The Japanese government raised its assessment of the economy for the first time in three years on signs the worst of the recession may be over.
“While the economy is in a difficult situation,” the pace of deterioration has “become moderate,” the Cabinet Office said in its monthly report released in Tokyo today, the first upgrade since February 2006. The government last month said the economy is “worsening rapidly while in a severe situation.”
The Bank of Japan also raised its assessment last week and Governor Masaaki Shirakawa today predicted the economy will resume growing this quarter after shrinking at a record pace in the first three months of the year. The government said it was more optimistic about exports and industrial production after companies said they plan to increase output to replenish stockpiles.
“We don’t expect the economy to keep deteriorating at the pace already seen,” said Fumihira Nishizaki, director of macroeconomic analysis at the Cabinet Office. “The economy will be supported by some improvement in overseas demand, inventory adjustments and stimulus packages.”
The Nikkei 225 Stock Average has risen more than 30 percent since it fell to a 26-year low on March 10 freecreditreport. Sentiment among households and merchants improved for a fourth month in April.
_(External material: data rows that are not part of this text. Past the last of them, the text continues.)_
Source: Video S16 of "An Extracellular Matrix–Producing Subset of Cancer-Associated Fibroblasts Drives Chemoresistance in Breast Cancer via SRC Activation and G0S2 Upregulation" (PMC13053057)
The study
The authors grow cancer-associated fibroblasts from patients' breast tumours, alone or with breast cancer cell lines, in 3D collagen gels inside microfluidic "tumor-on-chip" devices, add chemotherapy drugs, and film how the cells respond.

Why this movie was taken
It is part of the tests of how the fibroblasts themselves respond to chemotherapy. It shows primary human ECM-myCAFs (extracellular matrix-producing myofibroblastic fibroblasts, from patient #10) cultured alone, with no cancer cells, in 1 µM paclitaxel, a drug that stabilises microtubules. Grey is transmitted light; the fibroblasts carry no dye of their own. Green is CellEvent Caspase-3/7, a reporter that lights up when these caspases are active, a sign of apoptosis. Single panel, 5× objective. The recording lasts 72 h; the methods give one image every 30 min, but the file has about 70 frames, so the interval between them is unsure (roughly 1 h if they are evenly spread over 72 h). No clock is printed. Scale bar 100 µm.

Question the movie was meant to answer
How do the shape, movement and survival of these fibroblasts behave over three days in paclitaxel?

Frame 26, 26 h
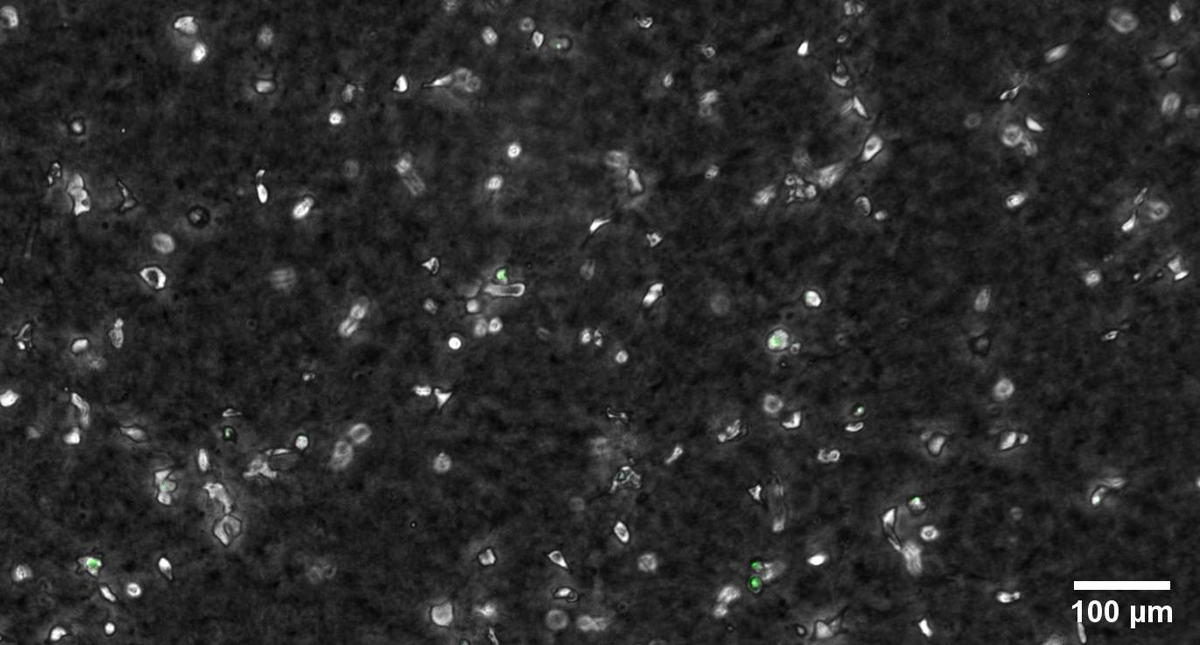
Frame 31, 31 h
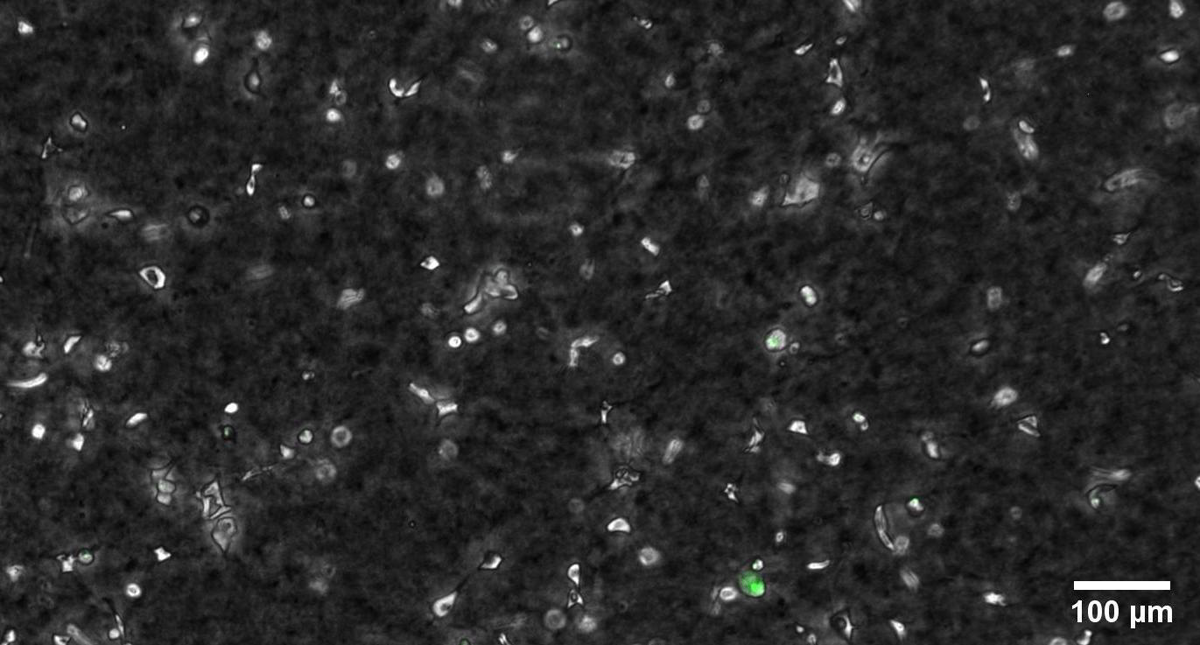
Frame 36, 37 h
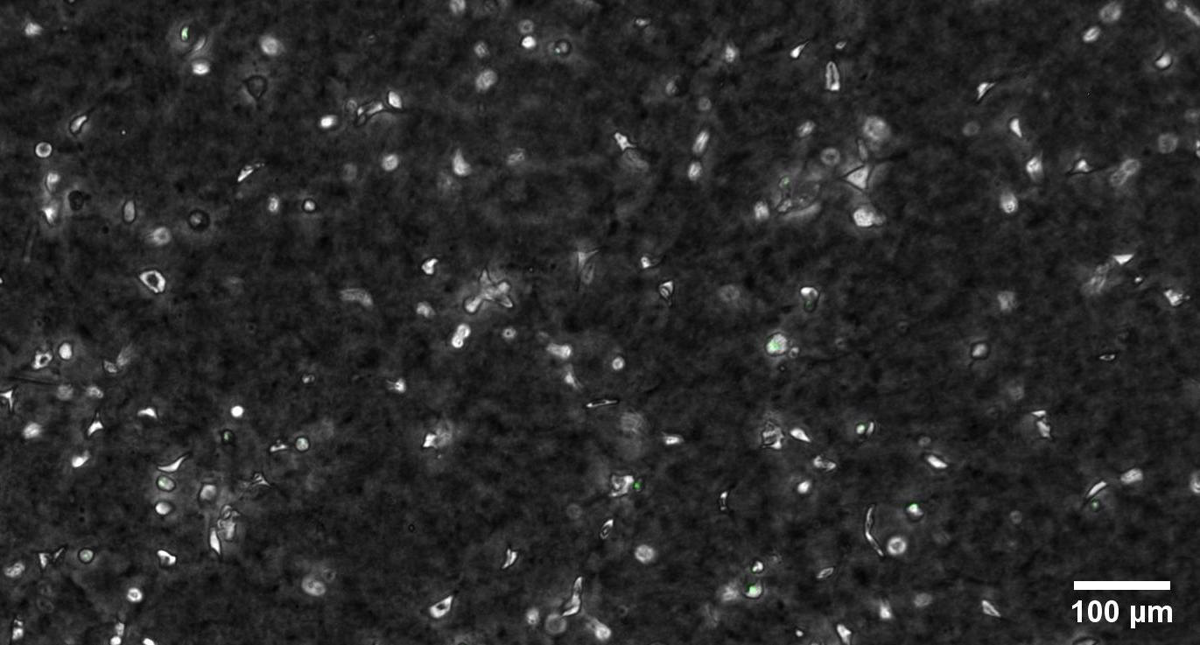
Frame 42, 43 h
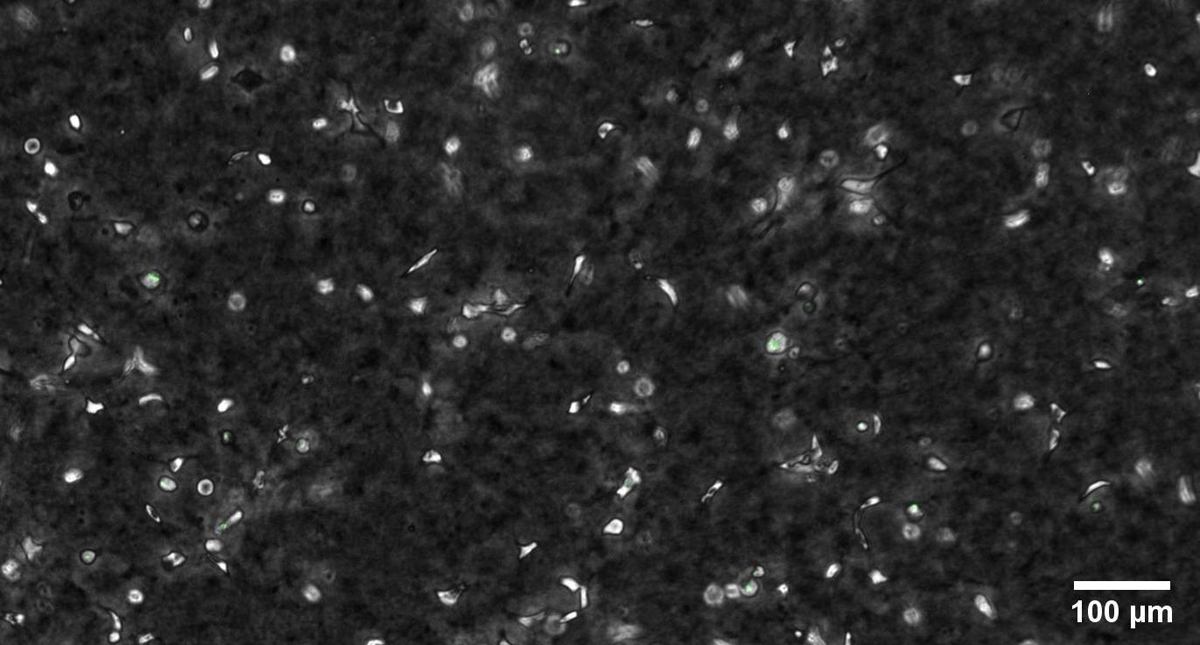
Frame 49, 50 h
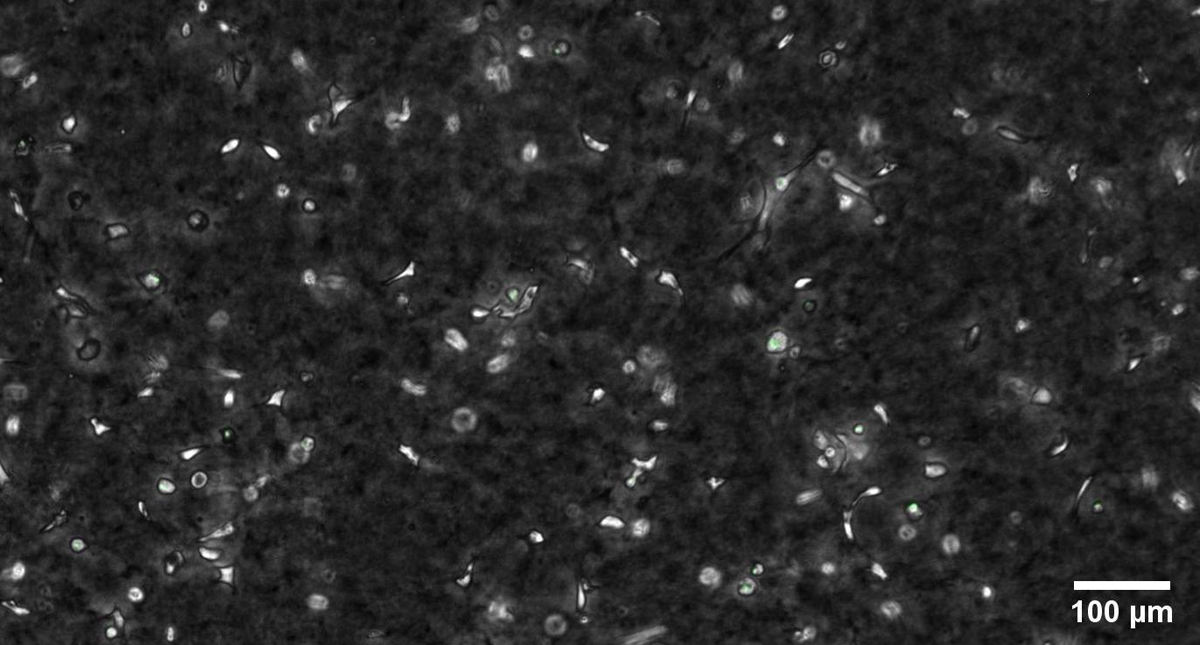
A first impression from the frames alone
One lobed fibroblast appears to resolve into a caspase-positive body and a surviving caspase-negative partner. Seen: this spread cell is caspase-negative and reshaping from 3 to 20 h. A small caspase-3/7 spot appears inside its outline at 22 h and persists to 30 h. By 32-34 h the mass has become two rounded bodies. The upper one keeps a weak, steady signal and hardly moves to 72 h. The lower one stays negative, separates, becomes a slim spindle by 45 h and is still reshaping at 72 h. The notes do not describe this sequence. Inference: the cell may have partitioned off a caspase-active portion and survived. Alternatives are two overlapping cells of which one dies, daughters of an abnormal division with unequal fate, or a neighbour that had engulfed a corpse and released it.

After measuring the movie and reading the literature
Live cells move off an already-green body
What looked like one fibroblast shedding a dying part is better read as a stationary body, already faintly caspase-positive in the first frame, with living fibroblast material pressed against it that later crawls away.

What could not be tested comes first: there is one focal plane and no membrane or nuclear label, so neither cell number nor engulfment can be settled, and this is one event.

The proposal was that a lobed fibroblast switches on caspase in part of itself at 22 h, sheds it and survives. The later half is seen. At frames 32-34 a faint green ovoid parts from grey neighbours; it stays to 72 h while the lower neighbour becomes a spindle and keeps reshaping.

The start is different. The ovoid is already green at frames 1-2 in nearly the same place, outlined apart from a bright crescent and a ringed body. Tracking back from frame 40 stays within a few pixels to frame 1. At frame 21 there are three pieces, and both grey ones leave. It looked negative from 3 to 20 h because green fades across the movie: 15 bodies at frame 1, none at frame 9, 10-12 by frames 15-22. An isolated body shows the same gap. The cause of the gap is unknown. Fresh deaths nearby flash to 167-198; this body never passes about 40.

Several results count against this reading. Of 19 loci green at frame 1, 11 never return in place, so frame-1 green alone is weak evidence. Fixed-template matching failed and forward tracking ended 7 px off. Another locus, (1095,503), becomes weakly green without a flash after frame 20 as a neighbour leaves. At (860,420) a two-lobed object separates and one lobe flashes green while the other stays negative; so a touching pair with unequal fates does occur here, though without evidence that it was one cell.

Elsewhere, 3 of 20 hand-picked loci in 2 of 3 movies show living cells on a green body and then gone. The clearest, in S14, shows the whole course: lone body, arrival at frame 9, wrapping at 10-15, departure by 22. Two are in untreated S13; none of 8 in S15. Paclitaxel is therefore not needed.

I put about 80% on a pre-existing, probably dead body with live fibroblast material on it, 10% on a touching pair in which one died during the movie, 3% on partition. The paper does not appear to describe such contacts; Figure 3G shows green bodies at 0 h. That fibroblasts take up dead cells is known (PMC7461560; PMC5712531). The modest lesson: an apparent caspase onset at 10-22 h in this movie may be an old signal returning.

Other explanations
1. One cell partitions off a caspase-active part and survives: about 3%. For: one apparent outline at frames 13-20. Against: separate outlines and green at frame 1, three pieces at frame 21.
2. Two touching cells, one dying during the movie: about 10%. For: this does happen here, in 1 clear case: at (860,420) a two-lobed object separates by frame 14 and one lobe flashes green at frames 17-18 while the other stays negative; (1095,503) may be a weak version. Against: green at frames 1-2; no flash.
3. Division with unequal fates: about 2%; no rounding or division seen for this mass. The (860,420) pair could be of this kind or two neighbours; untested.
4. Caspase activity that fell and returned in a living body: about 5%. Against: same gap in the isolated body.
Engulfment versus mere overlap cannot be separated within the best explanation. Whether the two grey pieces were one cell or two is open.

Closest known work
PMC7461560 (opened by passages): dermal fibroblasts internalise apoptotic melanocytes. Same: fibroblasts handling dead cells. Differs: internalisation shown, another dying cell type, no release in the passages read. PMC5712531 (opened, abstract passage): states fibroblasts have long been known as non-professional phagocytes. PMC8034728 (opened by passages): same chip and caspase reporter, but on cancer-cell death. PMC6170572 and PMC5655817 (not opened, search abstracts): anastasis, whole cells recovering after caspase activation. Left as new: only that, in 4 hand-picked cases here (this one and 3 in S13/S14), the neighbour leaves and the green body remains.

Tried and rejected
Fixed-template matching from frame 40 failed before frame 32. Segmented area before frame 35 merges halo and neighbours. Stage jump of 4-6 px after frame 33 does not explain separation. Colour noise: two background discs stay at 0 in printed frames. Green at frame 1 as sufficient proof of death: rejected, 11 of 19 loci do not return. Frame-1 green in S15 is hazy over living cells, and S14 has 112 bodies at frame 1 but 12 at frame 2, so their frame-1 values are not used alone. Literature searches on partition and on unequal daughters found no match.

The export slump probably eased and production rose for a second month in April, economists surveyed by Bloomberg expect reports to show this week.
Still, the government said it isn’t expecting a full- fledged recovery because unemployment is rising.
“The employment situation is severe and worsening rapidly,” the government said in today’s report, downgrading its assessment for labor conditions.
The jobless rate surged to 4.8 percent in April from 4.4 percent, the biggest gain since 1967, and economists expect a report this week to show that unemployment climbed to a five- year high in April.
“The downward pressure on the labor market will continue to be a downside risk,” Nishizaki said. “The economy is likely to remain in a severe state.”